Restate the listing that follows word for word, without its pictures.

SUPPLIED ENTRIES
•••••

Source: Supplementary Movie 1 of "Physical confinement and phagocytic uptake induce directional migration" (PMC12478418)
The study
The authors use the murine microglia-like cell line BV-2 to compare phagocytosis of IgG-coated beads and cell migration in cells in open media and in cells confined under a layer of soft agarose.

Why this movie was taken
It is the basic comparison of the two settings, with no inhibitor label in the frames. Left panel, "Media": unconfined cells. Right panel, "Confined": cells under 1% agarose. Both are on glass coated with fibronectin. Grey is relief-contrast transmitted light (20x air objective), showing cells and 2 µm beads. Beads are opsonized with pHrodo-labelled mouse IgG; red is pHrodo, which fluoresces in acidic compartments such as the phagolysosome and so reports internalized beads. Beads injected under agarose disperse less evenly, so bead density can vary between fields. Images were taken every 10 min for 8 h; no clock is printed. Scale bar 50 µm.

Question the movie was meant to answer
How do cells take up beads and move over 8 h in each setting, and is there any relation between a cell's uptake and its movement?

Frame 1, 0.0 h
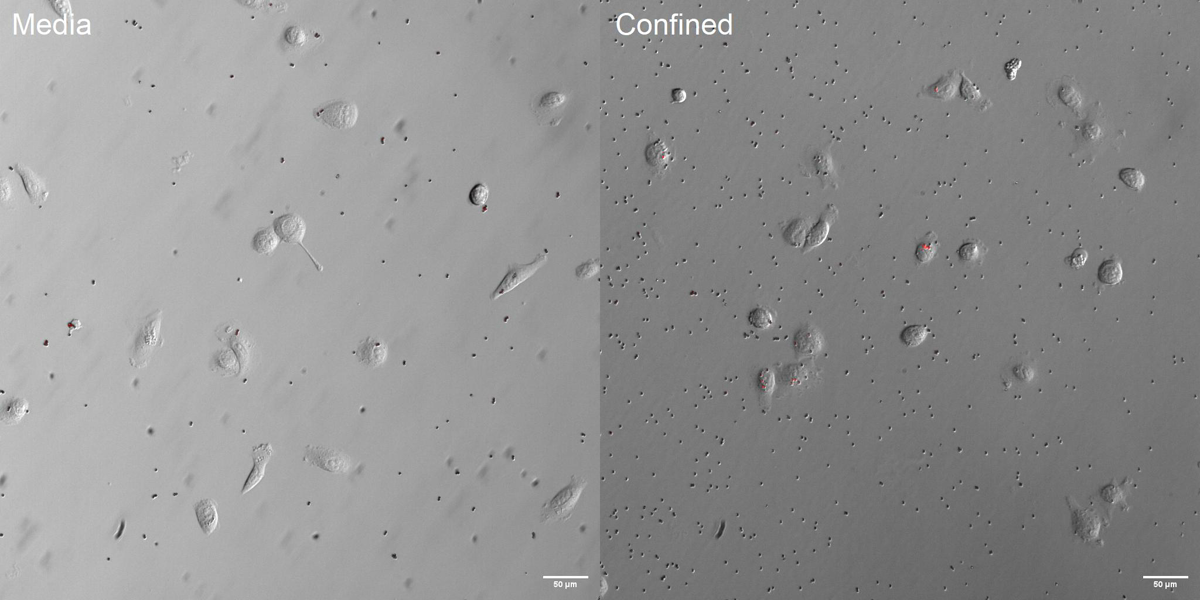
BV-2 cells are microglia-like phagocytes, and here they have two jobs that draw on the same actin machinery: crawling over fibronectin and engulfing IgG-coated beads. In phagocytes generally, Fcγ receptors bind the IgG and trigger actin-driven membrane to wrap the bead. The resulting phagosome then fuses with lysosomes and acidifies, so strong pHrodo reports a bead that is already inside and maturing, lagging behind capture itself. The experiment asks whether a soft agarose roof, which presses cells toward the substrate, changes uptake, migration or the link between them.

At the start, the unconfined cells are a mix of rounded, teardrop and spindle shapes, including one with a long thin process, and only a few carry beads. Several free beads also show faint pHrodo, probably its weak fluorescence at neutral pH, so a dim signal alone does not prove ingestion. Under agarose, many cells are rounded with a thin, irregular skirt of spread membrane; one holds a bright pHrodo spot and about four hold dim ones, so uptake and acidification probably began before imaging. These cells also sit among three to four times as many beads, though the beads thin out more than twofold across the confined field, while some beads in media still float out of focus above the glass. Encounter rate may therefore differ between settings, and between confined cells, regardless of confinement. One frame cannot show who is migrating.

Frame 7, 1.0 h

•••••

WRITTEN RESPONSE
Source: Supplementary Movie 1 of "Physical confinement and phagocytic uptake induce directional migration" (PMC12478418)
The study
The authors use the murine microglia-like cell line BV-2 to compare phagocytosis of IgG-coated beads and cell migration in cells in open media and in cells confined under a layer of soft agarose.

Why this movie was taken
It is the basic comparison of the two settings, with no inhibitor label in the frames. Left panel, "Media": unconfined cells. Right panel, "Confined": cells under 1% agarose. Both are on glass coated with fibronectin. Grey is relief-contrast transmitted light (20x air objective), showing cells and 2 µm beads. Beads are opsonized with pHrodo-labelled mouse IgG; red is pHrodo, which fluoresces in acidic compartments such as the phagolysosome and so reports internalized beads. Beads injected under agarose disperse less evenly, so bead density can vary between fields. Images were taken every 10 min for 8 h; no clock is printed. Scale bar 50 µm.

Question the movie was meant to answer
How do cells take up beads and move over 8 h in each setting, and is there any relation between a cell's uptake and its movement?

Frame 1, 0.0 h
BV-2 cells are microglia-like phagocytes, and here they have two jobs that draw on the same actin machinery: crawling over fibronectin and engulfing IgG-coated beads. In phagocytes generally, Fcγ receptors bind the IgG and trigger actin-driven membrane to wrap the bead. The resulting phagosome then fuses with lysosomes and acidifies, so strong pHrodo reports a bead that is already inside and maturing, lagging behind capture itself. The experiment asks whether a soft agarose roof, which presses cells toward the substrate, changes uptake, migration or the link between them.

At the start, the unconfined cells are a mix of rounded, teardrop and spindle shapes, including one with a long thin process, and only a few carry beads. Several free beads also show faint pHrodo, probably its weak fluorescence at neutral pH, so a dim signal alone does not prove ingestion. Under agarose, many cells are rounded with a thin, irregular skirt of spread membrane; one holds a bright pHrodo spot and about four hold dim ones, so uptake and acidification probably began before imaging. These cells also sit among three to four times as many beads, though the beads thin out more than twofold across the confined field, while some beads in media still float out of focus above the glass. Encounter rate may therefore differ between settings, and between confined cells, regardless of confinement. One frame cannot show who is migrating.

Frame 7, 1.0 h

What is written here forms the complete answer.